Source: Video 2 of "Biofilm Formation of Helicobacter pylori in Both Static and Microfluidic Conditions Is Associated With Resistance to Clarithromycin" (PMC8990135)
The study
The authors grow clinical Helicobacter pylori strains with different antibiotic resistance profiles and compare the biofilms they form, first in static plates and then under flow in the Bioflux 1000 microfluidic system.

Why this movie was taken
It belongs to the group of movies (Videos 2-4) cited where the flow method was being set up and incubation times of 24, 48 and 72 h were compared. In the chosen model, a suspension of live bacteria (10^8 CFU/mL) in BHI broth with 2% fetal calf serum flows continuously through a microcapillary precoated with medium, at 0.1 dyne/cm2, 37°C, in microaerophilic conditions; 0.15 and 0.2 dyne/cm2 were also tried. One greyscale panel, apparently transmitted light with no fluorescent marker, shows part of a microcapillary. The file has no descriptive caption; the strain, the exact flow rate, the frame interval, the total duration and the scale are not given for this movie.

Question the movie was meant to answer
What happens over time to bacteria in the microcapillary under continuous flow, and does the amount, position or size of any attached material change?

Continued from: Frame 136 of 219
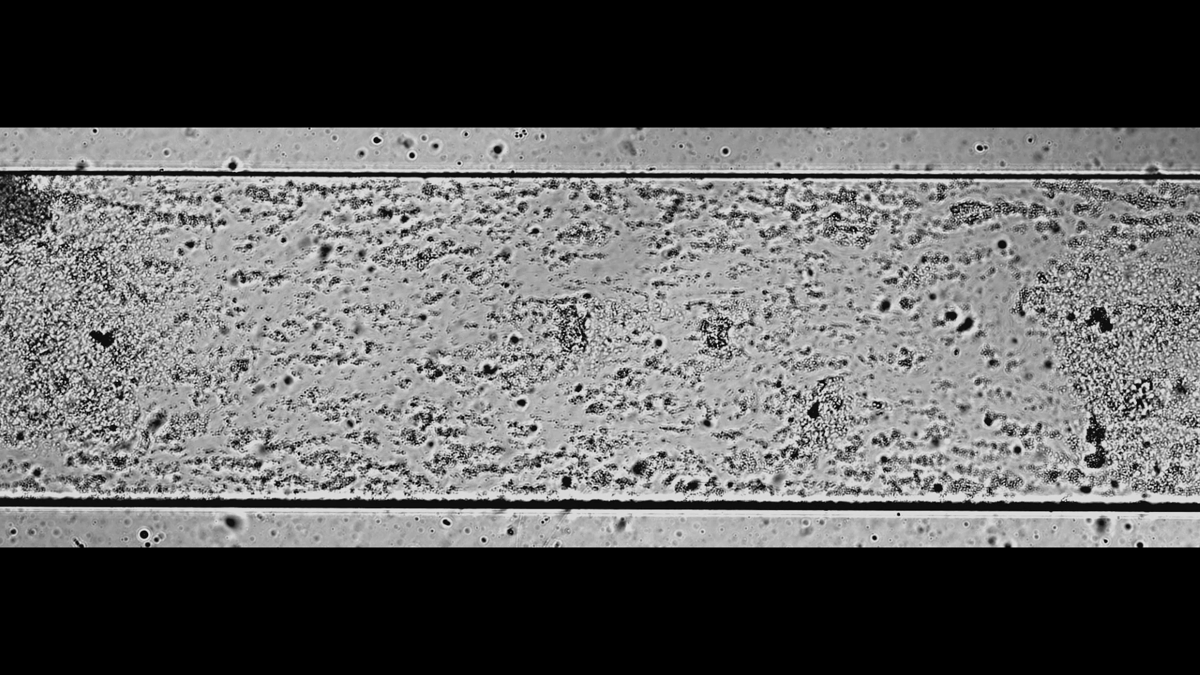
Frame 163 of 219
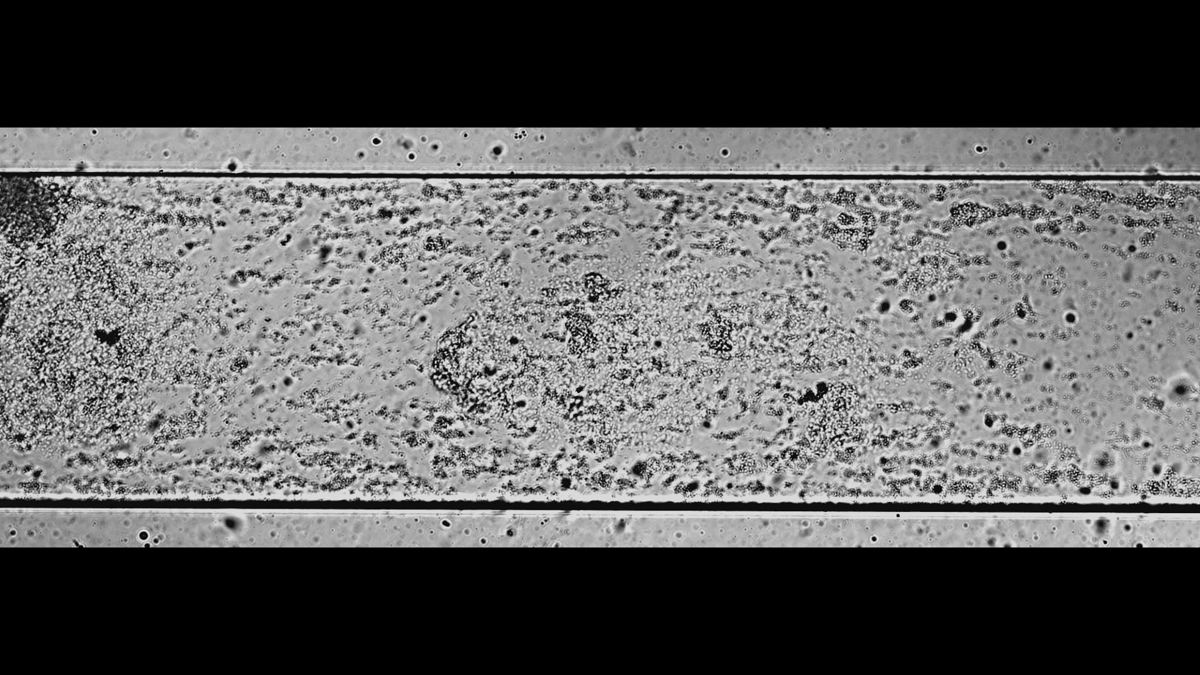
The biofilm now loses cover in one large piece while regaining it elsewhere. The downstream mat first creeps along the channel, its granular cells and dark aggregates moving together, then all but leaves the field from one image to the next. Drag on this layer probably exceeded its wall attachments, so it went as a sheet rather than cell by cell. It did not simply slide off a firm base: most of the older mid-channel strips that lay beneath it go too, leaving about half the cover that was there before the mat arrived, in the form of sparse cells. Clusters close to the side wall, outside the mat, keep their places almost unchanged. The mat had therefore probably bound to the cells below it, and passed its drag on to them. This is the first large-scale loss seen, so retention no longer outpaces removal everywhere.

Fine strands now join a small retained clump to the large haloed particles. They are the first visible hint of cohesive matrix, though their composition is unknown.

In mid-channel, pale granular cells gradually fill the space around the lodged aggregates; a dense, curved aggregate then appears abruptly at their upstream edge, probably delivered by flow and caught there. The inlet-side mat mostly holds, and its wall mass enlarges.

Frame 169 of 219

# # # # # # #

Set the lines down exactly, from the first line of the records to the line where "Why this movie was taken" appears, with both ends kept.

Source: Video 2 of "Biofilm Formation of Helicobacter pylori in Both Static and Microfluidic Conditions Is Associated With Resistance to Clarithromycin" (PMC8990135)
The study
The authors grow clinical Helicobacter pylori strains with different antibiotic resistance profiles and compare the biofilms they form, first in static plates and then under flow in the Bioflux 1000 microfluidic system.

Why this movie was taken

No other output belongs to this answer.